Let’s take this out of the politically and emotionally charged area of sex and gender. Suppose that the NYT canvasses a city of 1.5 million for people who’ve eaten in a particular restaurant. 24 people come forward and talk about their experience in this restaurant. You learn that some of them have been to the restaurant multiple times. What do you think that you can say about the dining preferences of the rest of the folks who live in that city of 1.5 million (assume that the same percentage of these 1.5 million never go to any restaurant as the percentage of SV workers who aren’t in the tech industry)?
In addition to sample selection bias, model bias is also huge. Using comparable definitions of sexual harassment, is there also culture of sexually harassing men in Silicon Valley?
If you work in Silicon Valley, and a co-worker has ever worn a dress that you found sexually stimulating, call the NYT and complain about a culture of women sexually harassing men!
Training film for VCs: http://www.nbc.com/saturday-night-live/video/sexual-harassment/2751966?snl=1
@philg: I agree that my analysis won’t work in your hypothetical, but I’m not sure the hypothetical is analogous. How about this one:
A city is getting complaints from people being hit by bird crap at a very popular park. After placing an ad in the newspaper, 24 people who have been hit in the park respond and provide the total time they have spent in the park and the number of times they have been splatted. Clearly, these data do not enable us to estimate the risk (per unit time) of being hit by bird crap for park visitors. We have no way of knowing if these respondents are representative of the visitors. My claim is that we can use these data to compute an upper bound for the risk to park visitors, and furthermore, that this computed upper bound will be much lower than the sampled risk (sum[splats] / sum[minutes in park]) for the 24x(splats=1) case.

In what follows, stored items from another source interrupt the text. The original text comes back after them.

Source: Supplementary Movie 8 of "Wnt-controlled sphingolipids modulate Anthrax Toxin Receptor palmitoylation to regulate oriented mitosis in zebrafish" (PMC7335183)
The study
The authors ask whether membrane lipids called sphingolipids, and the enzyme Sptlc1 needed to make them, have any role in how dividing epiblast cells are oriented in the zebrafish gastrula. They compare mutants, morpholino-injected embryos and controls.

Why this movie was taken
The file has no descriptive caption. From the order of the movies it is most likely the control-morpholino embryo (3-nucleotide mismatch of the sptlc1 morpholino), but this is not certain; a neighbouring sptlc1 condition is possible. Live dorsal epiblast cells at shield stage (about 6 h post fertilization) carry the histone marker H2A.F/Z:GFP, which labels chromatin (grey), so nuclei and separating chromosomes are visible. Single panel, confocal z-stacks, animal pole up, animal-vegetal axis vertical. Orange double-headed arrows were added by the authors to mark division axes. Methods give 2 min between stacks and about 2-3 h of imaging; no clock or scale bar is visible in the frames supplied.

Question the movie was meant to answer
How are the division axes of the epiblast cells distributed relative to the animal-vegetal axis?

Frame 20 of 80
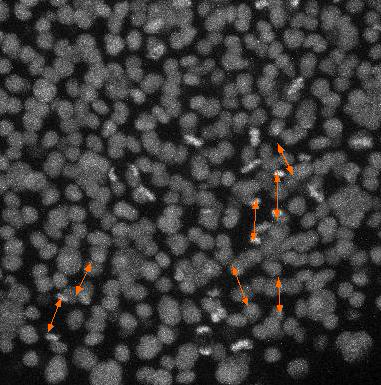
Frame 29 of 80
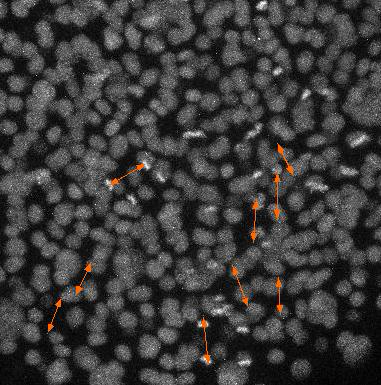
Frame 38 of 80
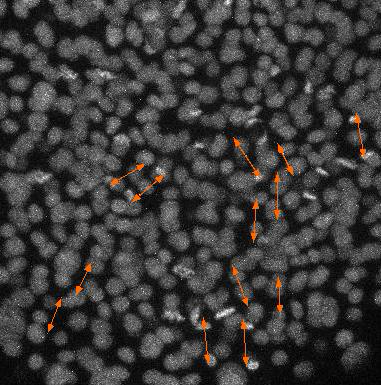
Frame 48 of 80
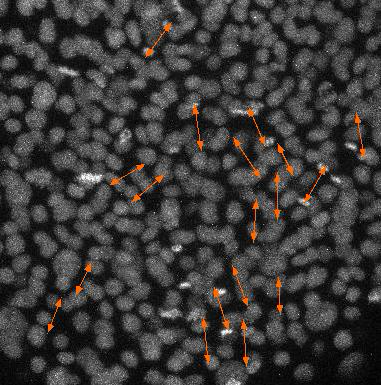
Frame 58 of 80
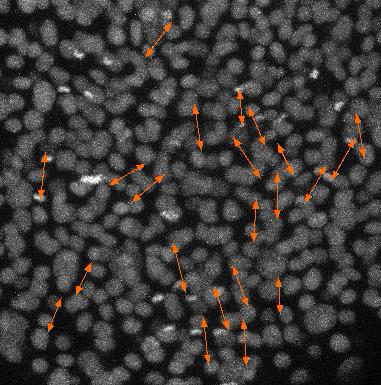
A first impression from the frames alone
The most off-axis divisions come as neighbouring, nearly parallel pairs rather than as scattered single errors. Frames: the two marked exceptions are adjacent, tilt the same way and separate within roughly 10-15 min of each other. The unmarked ~50 degree division seems to show the same pattern. Beside its more vegetal daughter, a new plate stands steeply at about frames 34-37, tips, and splits with the same tilt, later marked at ~41 degrees. In the first pair, the second cell's plate swung through the aligned position and stopped nearly parallel to its neighbour, which was already in anaphase. Inference: a dividing cell may impose its axis on the next one, through the push of elongation, changed cell shape, junctional tension, or shared lineage. This would make misalignment a local contagious state rather than random noise. Note 7 weakened the shared-cue idea because a later neighbour tilted the other way, but that cell divided long after the pair. The cue could last only while a neighbour is in mitosis. Chance remains possible with two pairs.

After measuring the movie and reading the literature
Parallel neighbouring divisions in one embryo; contagion unproven
In one of four zebrafish recordings, cells dividing near each other split in more similar directions than expected, whether or not they were misaligned, but the two odd pairs are too few, and one has the wrong order of events, to show that one dividing cell tilts the next.

What is missing comes first: there are no membranes, depth, lineage or perturbations, so no cause could be tested, and replication in the other recordings is not clear.

Dorsal epiblast cells of the zebrafish gastrula mostly divide along the animal-vegetal axis. The first reader saw that badly aligned divisions came as neighbouring, parallel pairs and proposed that one mitosis tilts the next.

Both pairs exist. Left of centre, two cells split at +59 and +50 degrees, anaphases 5-6 frames apart. At upper right, a division at -51 is followed by a neighbour at -33 to -41. But the second pair's anaphases are about 24 frames apart, nominally 48 minutes, not 10-15.

Order matters. In the left pair the second plate swung through alignment and reached about +25 degrees at frames 16-17, while its neighbour was still in metaphase with a nearly transverse axis. That neighbour separated from frame 18 and only then turned from about 90 to 66 degrees. In 1 of 2 pairs, therefore, a neighbour in anaphase cannot have imposed the tilt. In the other, the order is compatible.

Movie 5 proved to be this same recording, shifted 35 pixels, and Movie 9 overlaps Movie 7, so six files give four recordings. Movie 5 serves as a second annotation, agreeing within about 3 degrees for 31 divisions.

In this embryo, 23 close pairs among 40 divisions are more parallel than the general bias predicts (0.86 against 0.37, p<0.001), also after removing a smooth positional trend. Well-aligned cells show it as well, and off-axis parallel pairs are not enriched (2 against 0.94, p=0.23). After field removal it is clear in 1 of 4 recordings. Movie 10's neighbours at any time are no more parallel than chance, and the sptlc1-deficient recording loses the effect, which counts against a general local field.

Nearby divisions close in time are more parallel than those far apart in time (p=0.034 here, 0.011 pooled), but this depends on the window and falls to p=0.23 here without the two pairs that prompted the idea. The test detects planted copying in only 22-67% of simulations, so moderate coupling remains possible.

The best reading, about even odds, is a local orienting field in this embryo with chance supplying the conspicuous pairs. The paper, in the parts I read and in Fig 4, pools single angles. Neighbour geometry orienting divisions is known in mouse skin. Several control embryos tracked in 3D with membranes would decide it.

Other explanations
Contagion (a dividing cell imposes its axis on the next), about 10%. For: near-time pairs exceed far-time pairs (this embryo p=0.034; Movies 6+10 p=0.019; four recordings p=0.011, 51 near-time pairs); pair 2's second plate turned (f33-43) after its neighbour had divided. Against: pair 1's order (1 of 2 pairs contradicts it); pair 2's 24-frame gap; window dependence (this embryo p<0.001 to 0.29 over nine windows, 35 px never significant; Movies 6+10 0.019 to 0.29; sptlc1-deficient never below 0.086), uncorrected for multiple windows; leave-one-out p 0.007-0.073; p=0.23 in this embryo without the two claimed pairs. Power is limited: planted copying was found in 22% (half of divisions copy) and 67% (80% copy) of simulations, false positives 2%, so moderate coupling is not excluded.

Chance plus overall bias, about 35%: explains the off-axis pairs by themselves (2 vs 0.94, p=0.23) and fits the absence of clear replication; does not easily explain the general concordance in this embryo.

Sister or cousin lineage: untested; the movie starts after the previous division.

Artefact, about 5%: chromatin separates along the same axes without arrows, a second annotation agrees within about 3 deg (probably the same laboratory, so not blind), and no duplicated frames were found. Selective marking is possible, since each version leaves divisions unmarked; tilt out of plane cannot be checked.

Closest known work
PMC5431842 (opened, passages), the nearest: in mouse embryonic skin divisions align with the long axis of neighbouring interphase cells, depending on Celsr1/Fz6. Same: neighbour-related local division axis. Differs: interphase rather than mitotic neighbours, fixed-axis comparison, other tissue. What is left as new is only a space-and-time concordance of division axes in one epiblast recording.
PMC11165716 (not opened, abstract): stress anisotropy can reorient Drosophila divisions in metaphase; no neighbour-to-neighbour passing in the abstract.
PMC6302072 (not opened, abstract): actomyosin cables orient boundary divisions together; compartment boundary in fly.
PMC6959978 (not opened, abstract): axis correction in telophase, resembling pair 1's first cell turning while separating; different tissue and plane.
PMC7335183 (source, opened in passages): single-spindle alignment and rotation, no neighbour statistics found.

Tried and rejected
Contagion specific to off-axis cells (2 vs 0.94 pairs, p=0.23; aligned cells equally concordant). Movie 5 as an independent repeat (same recording). Static field alone (residual concordance remains in this embryo). Frame duplication (none). Replication in Movies 6 and 10: only 4 and 5 close pairs, so neither supports nor excludes. Technical faults: one main-movie arrow onset was wrong (f74) and set to f30; several Movie 10 onsets (f81) are unreliable; the regional left/right tilt printed at the end of a check used the wrong recording (variable overwritten) and is not used, so the tilt patches rest on inspection of a check. Quadratic field removal was run only for this embryo. The last literature search, on adjacent mitoses, was refused (call limit), so absence from print is not established.

Neal: I think I understand your point now. Even though the 24 anecdotes are a ridiculously small sample size for drawing conclusions regarding a large industry, we could still get some information out of the providers of those anecdotes. For example, if Susan Wu, whom the Times quotes as complaining about having her face touched, had interacted with 10 VCs and one touched her face that is a little different than if she’d interacted with 1,000 VCs and one touched her face. (If the latter, though, I’m not going to hold my breath for the NY Times running a story headlined “We estimate that no more than 0.1% of VCs are face-touchers.”)
Here’s a better formulation: If I ask people to contact me if they love Michael Bolton as much as I do, and 24 people from Silicon Valley respond that they enjoyed listening to “When a Man Loves a Woman” while relaxing with VC friends, will you be convinced that part of the Silicon Valley “culture” is being a huge Michael Bolton fan?
Yes, my point was that there is nothing inherently wrong with anecdotal evidence or even non-randomly sampled data provided the analysis used and conclusions drawn take the limitations of the sampling method into account. Often, this kind of flawed data is all that is available but some creative analysis (done carefully) can still unlock genuine insights. I completely agree that samples collected by seeking sample points with a particular characteristic cannot be used to infer the frequency of that characteristic in the population.